[Items from a dataset]
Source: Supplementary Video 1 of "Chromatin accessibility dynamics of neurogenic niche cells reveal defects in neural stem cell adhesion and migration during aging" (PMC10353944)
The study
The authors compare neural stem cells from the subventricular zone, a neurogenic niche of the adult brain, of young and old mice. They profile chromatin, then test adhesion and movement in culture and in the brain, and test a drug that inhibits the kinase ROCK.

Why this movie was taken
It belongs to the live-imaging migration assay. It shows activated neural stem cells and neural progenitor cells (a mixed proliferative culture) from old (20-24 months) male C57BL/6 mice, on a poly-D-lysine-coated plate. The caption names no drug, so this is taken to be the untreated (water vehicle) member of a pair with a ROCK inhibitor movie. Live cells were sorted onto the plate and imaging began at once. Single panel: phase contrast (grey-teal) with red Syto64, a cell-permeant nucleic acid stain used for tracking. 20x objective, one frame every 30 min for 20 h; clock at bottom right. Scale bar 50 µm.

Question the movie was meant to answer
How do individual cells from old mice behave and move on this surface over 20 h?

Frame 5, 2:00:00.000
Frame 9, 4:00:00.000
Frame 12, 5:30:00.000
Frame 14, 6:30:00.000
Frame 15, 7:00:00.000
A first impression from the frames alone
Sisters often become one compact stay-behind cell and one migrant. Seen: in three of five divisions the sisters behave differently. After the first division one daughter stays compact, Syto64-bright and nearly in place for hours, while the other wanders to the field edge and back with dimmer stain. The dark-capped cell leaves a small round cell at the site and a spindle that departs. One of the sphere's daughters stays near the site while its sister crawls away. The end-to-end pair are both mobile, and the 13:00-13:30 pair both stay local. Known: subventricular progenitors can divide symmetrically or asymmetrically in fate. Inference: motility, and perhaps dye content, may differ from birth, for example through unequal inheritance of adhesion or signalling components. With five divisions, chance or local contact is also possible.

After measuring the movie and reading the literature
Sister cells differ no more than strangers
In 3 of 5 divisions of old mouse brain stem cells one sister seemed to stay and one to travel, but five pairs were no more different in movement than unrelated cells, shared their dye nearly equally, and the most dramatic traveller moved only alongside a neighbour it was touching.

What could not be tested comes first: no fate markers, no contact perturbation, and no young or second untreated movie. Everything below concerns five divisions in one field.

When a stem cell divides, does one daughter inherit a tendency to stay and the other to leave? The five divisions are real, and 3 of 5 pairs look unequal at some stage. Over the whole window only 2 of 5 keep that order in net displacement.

---

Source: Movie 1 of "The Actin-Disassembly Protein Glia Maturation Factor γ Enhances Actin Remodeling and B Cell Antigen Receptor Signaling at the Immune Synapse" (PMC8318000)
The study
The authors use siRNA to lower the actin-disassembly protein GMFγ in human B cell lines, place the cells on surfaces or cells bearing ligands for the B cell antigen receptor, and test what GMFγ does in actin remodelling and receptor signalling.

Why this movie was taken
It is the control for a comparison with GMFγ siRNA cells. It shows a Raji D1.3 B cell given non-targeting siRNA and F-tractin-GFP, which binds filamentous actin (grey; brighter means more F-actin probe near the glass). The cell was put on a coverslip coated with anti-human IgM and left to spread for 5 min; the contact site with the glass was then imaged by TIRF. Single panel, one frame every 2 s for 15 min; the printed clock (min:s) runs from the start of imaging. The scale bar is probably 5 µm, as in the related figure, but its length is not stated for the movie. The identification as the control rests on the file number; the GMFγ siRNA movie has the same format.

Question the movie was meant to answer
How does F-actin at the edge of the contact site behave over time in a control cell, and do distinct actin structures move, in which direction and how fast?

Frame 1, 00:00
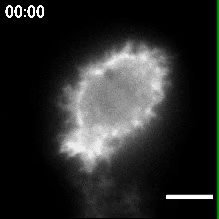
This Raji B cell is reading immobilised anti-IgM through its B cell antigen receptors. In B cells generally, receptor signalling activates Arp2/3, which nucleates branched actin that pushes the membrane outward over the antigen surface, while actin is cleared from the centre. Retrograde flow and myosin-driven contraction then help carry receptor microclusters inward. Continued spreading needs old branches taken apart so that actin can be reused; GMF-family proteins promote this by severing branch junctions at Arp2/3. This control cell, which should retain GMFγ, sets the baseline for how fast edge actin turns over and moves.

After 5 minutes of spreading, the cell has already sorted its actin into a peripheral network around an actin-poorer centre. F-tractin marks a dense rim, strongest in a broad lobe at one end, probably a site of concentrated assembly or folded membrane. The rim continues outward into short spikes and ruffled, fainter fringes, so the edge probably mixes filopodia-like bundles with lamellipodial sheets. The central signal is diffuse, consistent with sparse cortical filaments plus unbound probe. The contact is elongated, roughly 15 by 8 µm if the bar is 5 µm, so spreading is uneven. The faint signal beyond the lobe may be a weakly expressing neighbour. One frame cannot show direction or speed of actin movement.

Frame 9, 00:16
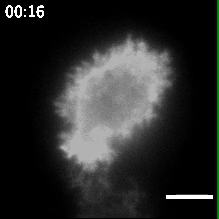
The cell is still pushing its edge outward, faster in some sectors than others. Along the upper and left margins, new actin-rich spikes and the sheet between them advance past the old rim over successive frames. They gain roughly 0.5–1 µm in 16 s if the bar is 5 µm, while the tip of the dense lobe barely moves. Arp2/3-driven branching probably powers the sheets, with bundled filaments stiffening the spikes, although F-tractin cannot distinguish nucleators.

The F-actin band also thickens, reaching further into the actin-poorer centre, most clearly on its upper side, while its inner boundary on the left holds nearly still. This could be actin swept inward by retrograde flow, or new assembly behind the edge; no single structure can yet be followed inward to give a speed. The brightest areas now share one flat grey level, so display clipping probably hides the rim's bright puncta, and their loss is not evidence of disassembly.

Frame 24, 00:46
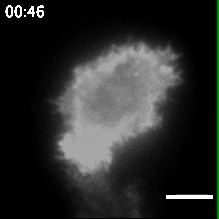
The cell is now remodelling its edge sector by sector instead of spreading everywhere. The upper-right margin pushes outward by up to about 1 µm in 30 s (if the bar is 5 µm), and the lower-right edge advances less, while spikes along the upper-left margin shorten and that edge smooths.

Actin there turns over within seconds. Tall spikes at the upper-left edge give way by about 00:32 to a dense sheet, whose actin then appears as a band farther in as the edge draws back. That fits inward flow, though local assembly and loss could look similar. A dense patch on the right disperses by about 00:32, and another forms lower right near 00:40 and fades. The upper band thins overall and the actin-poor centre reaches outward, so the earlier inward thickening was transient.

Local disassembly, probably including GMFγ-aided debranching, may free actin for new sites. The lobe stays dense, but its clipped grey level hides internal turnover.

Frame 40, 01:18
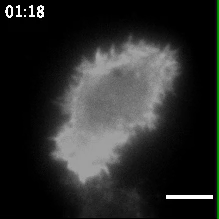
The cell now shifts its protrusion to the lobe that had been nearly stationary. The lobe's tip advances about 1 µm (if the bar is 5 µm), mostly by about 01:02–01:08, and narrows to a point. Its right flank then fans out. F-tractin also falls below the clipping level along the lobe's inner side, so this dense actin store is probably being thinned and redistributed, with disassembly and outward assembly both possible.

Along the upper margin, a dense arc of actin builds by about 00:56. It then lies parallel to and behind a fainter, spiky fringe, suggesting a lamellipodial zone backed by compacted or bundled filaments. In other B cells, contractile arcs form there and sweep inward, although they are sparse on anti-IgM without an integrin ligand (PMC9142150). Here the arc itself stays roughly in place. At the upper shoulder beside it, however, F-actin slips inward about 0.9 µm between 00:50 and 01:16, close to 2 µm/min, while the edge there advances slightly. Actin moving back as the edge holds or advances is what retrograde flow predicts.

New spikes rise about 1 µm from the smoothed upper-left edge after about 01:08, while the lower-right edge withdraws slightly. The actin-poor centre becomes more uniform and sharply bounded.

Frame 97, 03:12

## HOW TO COMPLETE THIS TASK
Copy the lines above that hold the word "migration".

## YOUR SOLUTION
Source: Supplementary Video 1 of "Chromatin accessibility dynamics of neurogenic niche cells reveal defects in neural stem cell adhesion and migration during aging" (PMC10353944)
It belongs to the live-imaging migration assay. It shows activated neural stem cells and neural progenitor cells (a mixed proliferative culture) from old (20-24 months) male C57BL/6 mice, on a poly-D-lysine-coated plate. The caption names no drug, so this is taken to be the untreated (water vehicle) member of a pair with a ROCK inhibitor movie. Live cells were sorted onto the plate and imaging began at once. Single panel: phase contrast (grey-teal) with red Syto64, a cell-permeant nucleic acid stain used for tracking. 20x objective, one frame every 30 min for 20 h; clock at bottom right. Scale bar 50 µm.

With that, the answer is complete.